Adverse Effects of Insulin

  1. Hypoglycemia: Most common and dangerous effect.

  2. Weight Gain: Due to anabolic effects of insulin.

  3. Injection Site Reactions: Lipohypertrophy, lipoatrophy, and allergic reactions.

  4. Systemic Allergy: Rare but can result in anaphylaxis.

  5. Insulin Resistance: High doses may be needed due to various factors; transient edema and blurred vision can occur.

Contraindications and Precautions

  1. Absolute Contraindication: Hypoglycemia.

  2. Relative Precaution: Hypersensitivity to insulin or its excipients.

  3. Conditions Requiring Dose Adjustment: Various conditions can alter insulin needs.

Drug Interactions

  • Drugs that Decrease Insulin Requirements: Oral antidiabetics, ACE inhibitors, Alcohol, etc.

  • Drugs that Increase Insulin Requirements: Corticosteroids, Thiazide diuretics, etc.

  • Drugs that Mask Hypoglycemia Symptoms: Non-selective beta-blockers.

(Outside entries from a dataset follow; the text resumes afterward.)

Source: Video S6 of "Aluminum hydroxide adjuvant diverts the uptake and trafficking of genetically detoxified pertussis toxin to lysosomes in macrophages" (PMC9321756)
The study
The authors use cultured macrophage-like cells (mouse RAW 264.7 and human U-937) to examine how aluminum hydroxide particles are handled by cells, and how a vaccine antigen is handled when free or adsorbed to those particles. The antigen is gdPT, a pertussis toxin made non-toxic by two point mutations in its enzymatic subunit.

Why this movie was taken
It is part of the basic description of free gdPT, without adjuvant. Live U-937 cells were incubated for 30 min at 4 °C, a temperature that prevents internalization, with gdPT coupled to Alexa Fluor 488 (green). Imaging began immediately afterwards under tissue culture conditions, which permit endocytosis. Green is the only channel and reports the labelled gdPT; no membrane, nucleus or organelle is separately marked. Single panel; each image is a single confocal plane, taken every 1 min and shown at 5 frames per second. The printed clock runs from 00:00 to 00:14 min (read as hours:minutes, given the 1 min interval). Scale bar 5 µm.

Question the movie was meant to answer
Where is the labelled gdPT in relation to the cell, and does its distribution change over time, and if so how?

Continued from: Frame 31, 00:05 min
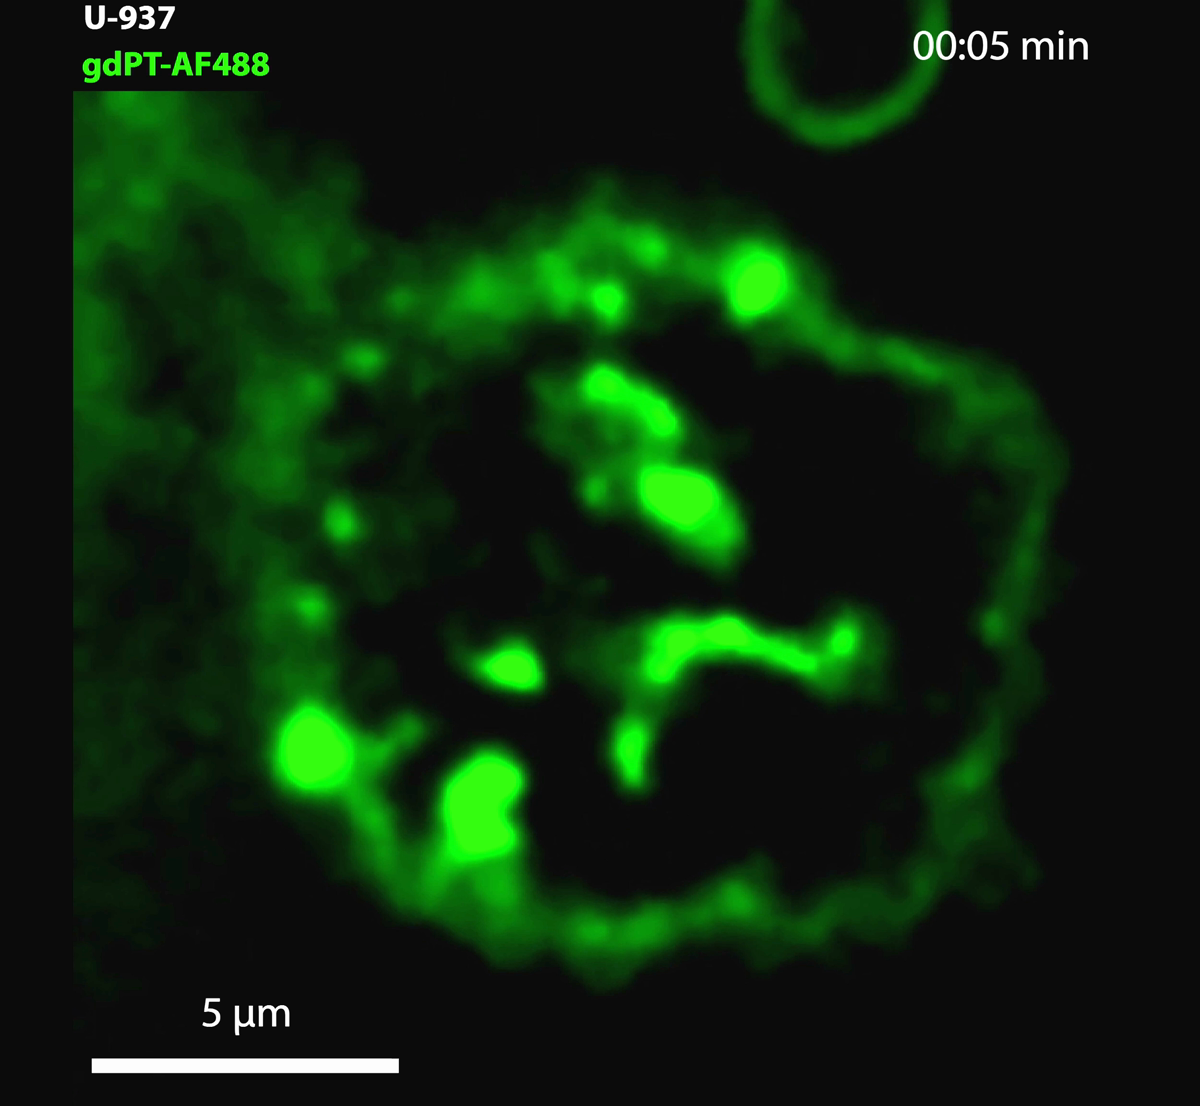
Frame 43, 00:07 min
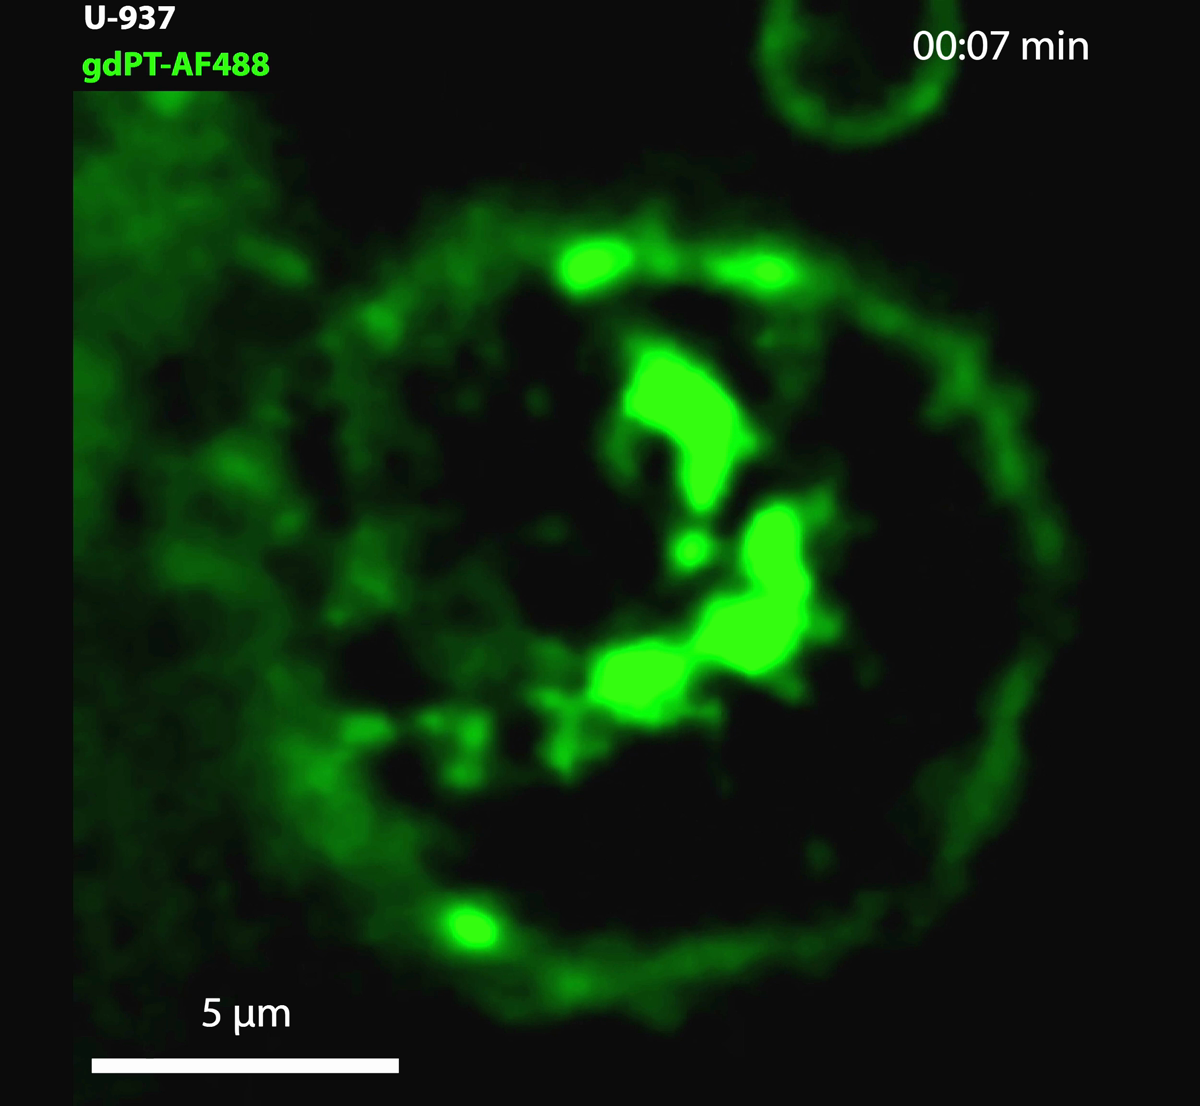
The cell now concentrates gdPT in a few large central compartments, consistent with endosomes gathering and perhaps fusing. The upper body was first replaced by a ring about 1.8 µm wide, with a small dimmer centre and a tail of about 2 µm. At that moment a short bridge joined the ring to the upper rim, so its separation from the surface was not yet complete in this plane. A minute later it was a solid mass nearly 3 µm long, set back from the rim by about 1 µm. The ring suggests antigen held on the limiting membrane of a vacuole, although a cross-cut infolding still open to the surface would look similar. The lower tubule first looked broken into beads, then became a thick, lobed arc over 4 µm long, so it did not simply grow. The mass and the arc now lie less than 1 µm apart with a small bead between them, and smaller gdPT-rich pieces trail from the arc toward the neighbour.

Of two large knots near the lower rim, one vanished and the remaining one lay against the rim and then shrank, so neither visibly travelled inward; another knot appeared at the upper rim. Transfer from the surface is therefore plausible but untraced, and a plane shift could contribute. The arc may follow an indented nucleus; Golgi arrival cannot be judged without a marker. The surface still carries gdPT.

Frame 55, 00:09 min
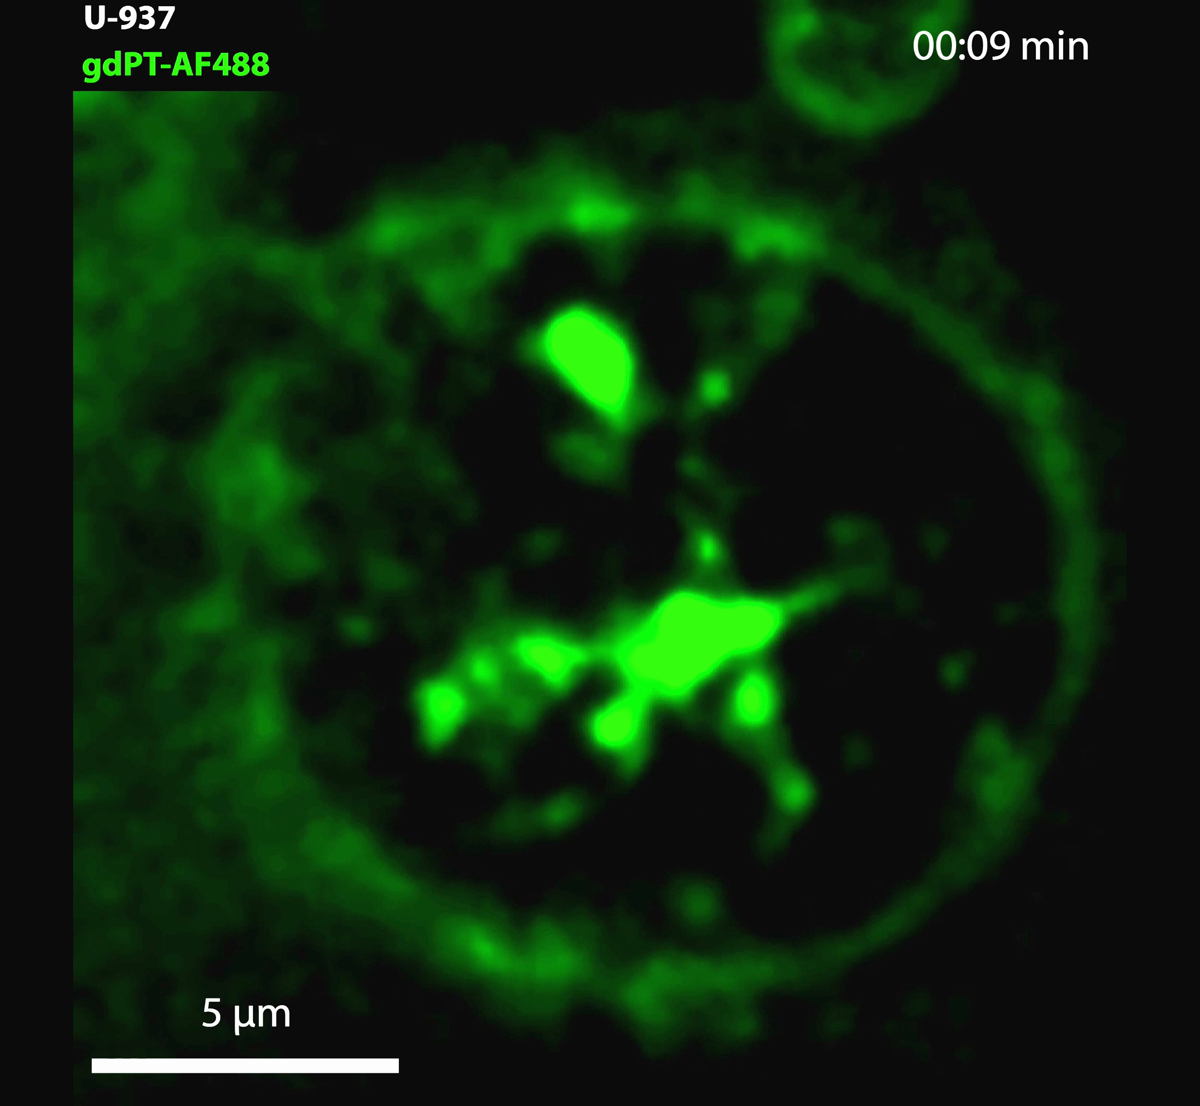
The cell now organises its internal gdPT as a central hub with branches, which fits endosomes fusing and then sorting cargo into tubules and vesicles. The lobed arc first contracted into a compact mass. A minute later that mass, still nearly 3 µm long, carried a thin process toward the free side, while rounded bodies clustered on its other sides and a beaded chain reached toward the neighbour. The centre could be the microtubule-organising region, where endosomes gather in other cells; recycling, delivery toward lysosomes or retrograde transport to the Golgi could all begin there, but no marker tells them apart.

The upper compartment shortened from about 3 to 2 µm and moved away: its gap from the hub widened from less than 1 µm to nearly 3 µm, with only faint spots and a small bead left between. Compartments that had almost met therefore parted, so closeness alone does not lead to fusion. The upper surface knots dimmed first, then the lower one, without visible inward travel. Faint spots also dot the free-side interior, so an unlabelled nucleus may not fill that area in this plane. The ring-like outline outside the cell also changed, so a focus shift may contribute. gdPT still outlines the surface.

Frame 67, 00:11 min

Overview of Major Classes of Antidiabetic Drugs

## Biguanides (Metformin)

  • Mechanism: Activates AMP-kinase, reduces hepatic gluconeogenesis and increases peripheral insulin sensitivity.

  • Indications: First-line for T2DM, prediabetes, gestational diabetes, PCOS.

  • Side Effects: GI symptoms, B12 deficiency, lactic acidosis risk.

    Sulfonylureas

  • Mechanism: Acts on pancreatic beta cells to stimulate insulin release.

  • Indications: T2DM when Metformin is not effective.

  • Important: Can cause hypoglycemia and weight gain.

    Meglitinides (Glinides)

  • Mechanism: Similar to sulfonylureas with a rapid onset and short duration.

  • Indications: Post-prandial hyperglycemia management.

    Thiazolidinediones (TZDs)

  • Mechanism: Agonists of PPAR-γ increasing insulin sensitivity.

  • Indications: T2DM often in combination therapy.

  • Caution: Risk of heart failure.

    DPP-4 Inhibitors (Gliptins)

  • Mechanism: Inhibit DPP-4 to prolong action of incretin hormones.

  • Indications: Add-on for T2DM patients.

    SGLT2 Inhibitors (Gliflozins)

  • Mechanism: Inhibit SGLT2 in kidneys, causing glucosuria.

  • Indications: T2DM, heart failure, chronic kidney disease.

    Alpha-Glucosidase Inhibitors

  • Mechanism: Inhibit enzymes that digest carbohydrates, reducing post-prandial glucose spikes.

    Oral GLP-1 Receptor Agonists

  • Mechanism: Modulate glucose-dependent insulin secretion and slow gastric emptying.

Conclusion

  • Primary Drug of Choice: Always start with Metformin unless contraindicated.

  • Considerations in Therapy: Always remember individual patient needs and emerging clinical guidelines to effectively manage diabetes.